La distance de la baie de Samaná
de la rive sud et nord est d’environ 25 km lorsque le
sanctuaire démarre puis s’élargit vers le
large (profondeur de la baie de 35 km environ). Elle ressemble
au fleuve du Saint-Laurent (Québec, Canada) au
niveau de Tadoussac lorsque je navigue l’été
(mais large de 40 km environ). Au Canada les baleines
sont concentré très souvent aux mêmes
endroits. La nourriture y est pour beaucoup. Ici, les
baleines peuvent être partout et l’on est obligé
de naviguer de longues distances pour les trouver. Quelques
fois, on a pu observer une mère et son petit rapidement,
mais ce fut rare. Pour cela, nos croisières varient
entre 3 et 4 heures.Deux croisières dans la journée
pendant 3 semaines nous épuisait.
Lorsque je regarde la taille des femelles, celles-ci sont
plus grosses que les mâles, et leur corps est nettement
plus large qu’au Canada. La différence est très
nette. Cela explique leur longue migration de Samaná
vers le nord, l’énergie dépensé les
rends faibles et maigres.
J’ai un très bon souvenir de mon expérience
comme traducteur sur le bateau de Kim Beddall et un honneur
pour moi d’avoir travaillé pour elle.

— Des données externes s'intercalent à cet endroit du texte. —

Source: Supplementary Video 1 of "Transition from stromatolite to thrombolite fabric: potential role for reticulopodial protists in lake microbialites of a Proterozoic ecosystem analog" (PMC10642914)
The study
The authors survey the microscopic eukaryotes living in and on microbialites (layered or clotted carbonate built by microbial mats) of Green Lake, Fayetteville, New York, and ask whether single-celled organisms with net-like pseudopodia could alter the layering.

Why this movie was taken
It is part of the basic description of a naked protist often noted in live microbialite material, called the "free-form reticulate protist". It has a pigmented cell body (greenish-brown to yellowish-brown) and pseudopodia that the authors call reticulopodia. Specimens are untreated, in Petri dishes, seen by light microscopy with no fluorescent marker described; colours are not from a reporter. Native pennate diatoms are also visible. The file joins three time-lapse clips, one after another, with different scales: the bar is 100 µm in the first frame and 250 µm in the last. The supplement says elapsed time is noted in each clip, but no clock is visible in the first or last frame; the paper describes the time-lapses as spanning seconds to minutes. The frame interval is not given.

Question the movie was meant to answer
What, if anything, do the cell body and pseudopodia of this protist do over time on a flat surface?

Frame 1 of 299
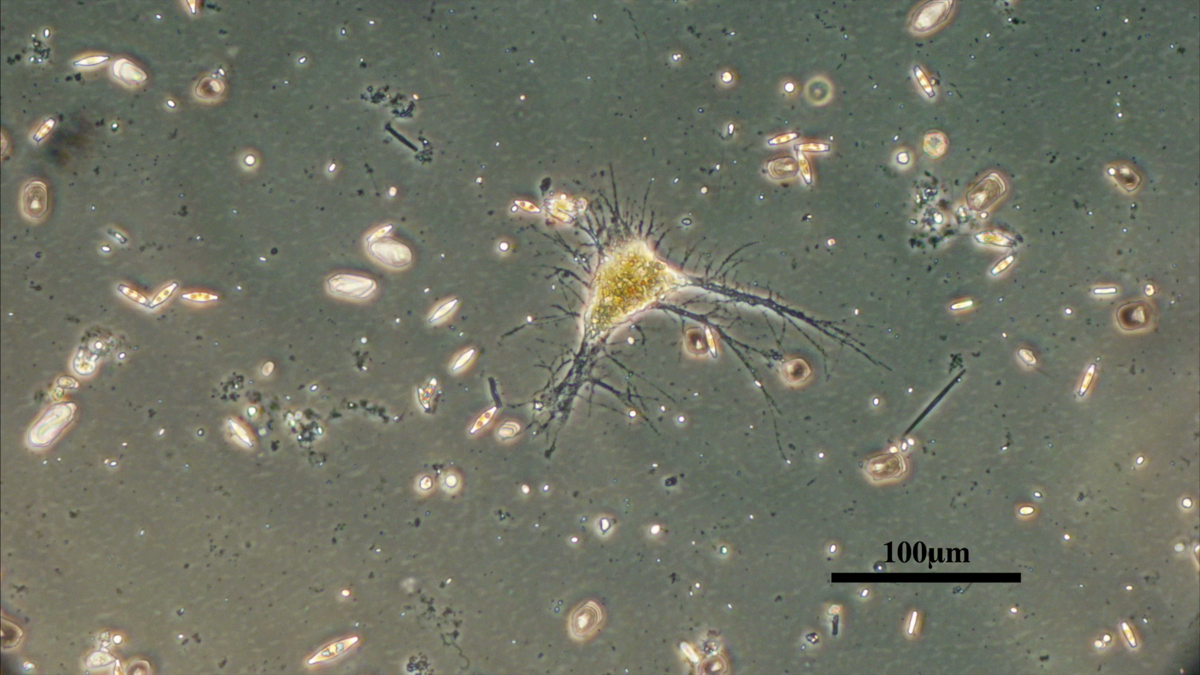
This naked protist is a single cell whose pigmented, granule-packed body, about 50 µm across, feeds and explores through pseudopodia. In other reticulose protists, such as foraminifera, the pseudopodia branch and fuse over microtubule bundles, carry granules both ways, stick to surfaces, and can extend or withdraw within seconds to minutes. Whether this species uses the same machinery is not shown here. The time-lapse asks whether the body and its network reshape or travel on a flat surface, which bears on whether such cells could disturb microbialite layers.

At the moment the cell is spread and apparently attached. Its cytoplasm is drawn into thick trunks at the corners of the body, the longest reaching roughly 110 µm, and each trunk splits into fine tapering branches. Short, thin projections fringe the opposite margin. The angular body suggests that the anchored trunks are pulling on it, though one frame cannot show tension or a direction of travel. Most branches end freely; strands cross and seem to join mainly in the lower trunk, so the array is more tree-like than net-like. Pennate diatoms lie around it and some touch branches, but capture is not evident. The body's pigment could be its own or come from digested algae.

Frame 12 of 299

Elle est
sans doute la meilleure concernant l’étude de ces
animaux marins en Atlantique Nord et la première
en République Dominicaine (depuis 1985). Elle m’avait
prêté son appareil photo donc j’ai pu aider
son équipe et les autres scientifiques pour l’identification.
J’ai eu la chance de pouvoir
travailler tout en étant interprète et photographe.
Julien Marchal - Samaná
- République Dominicaine - mars 2011.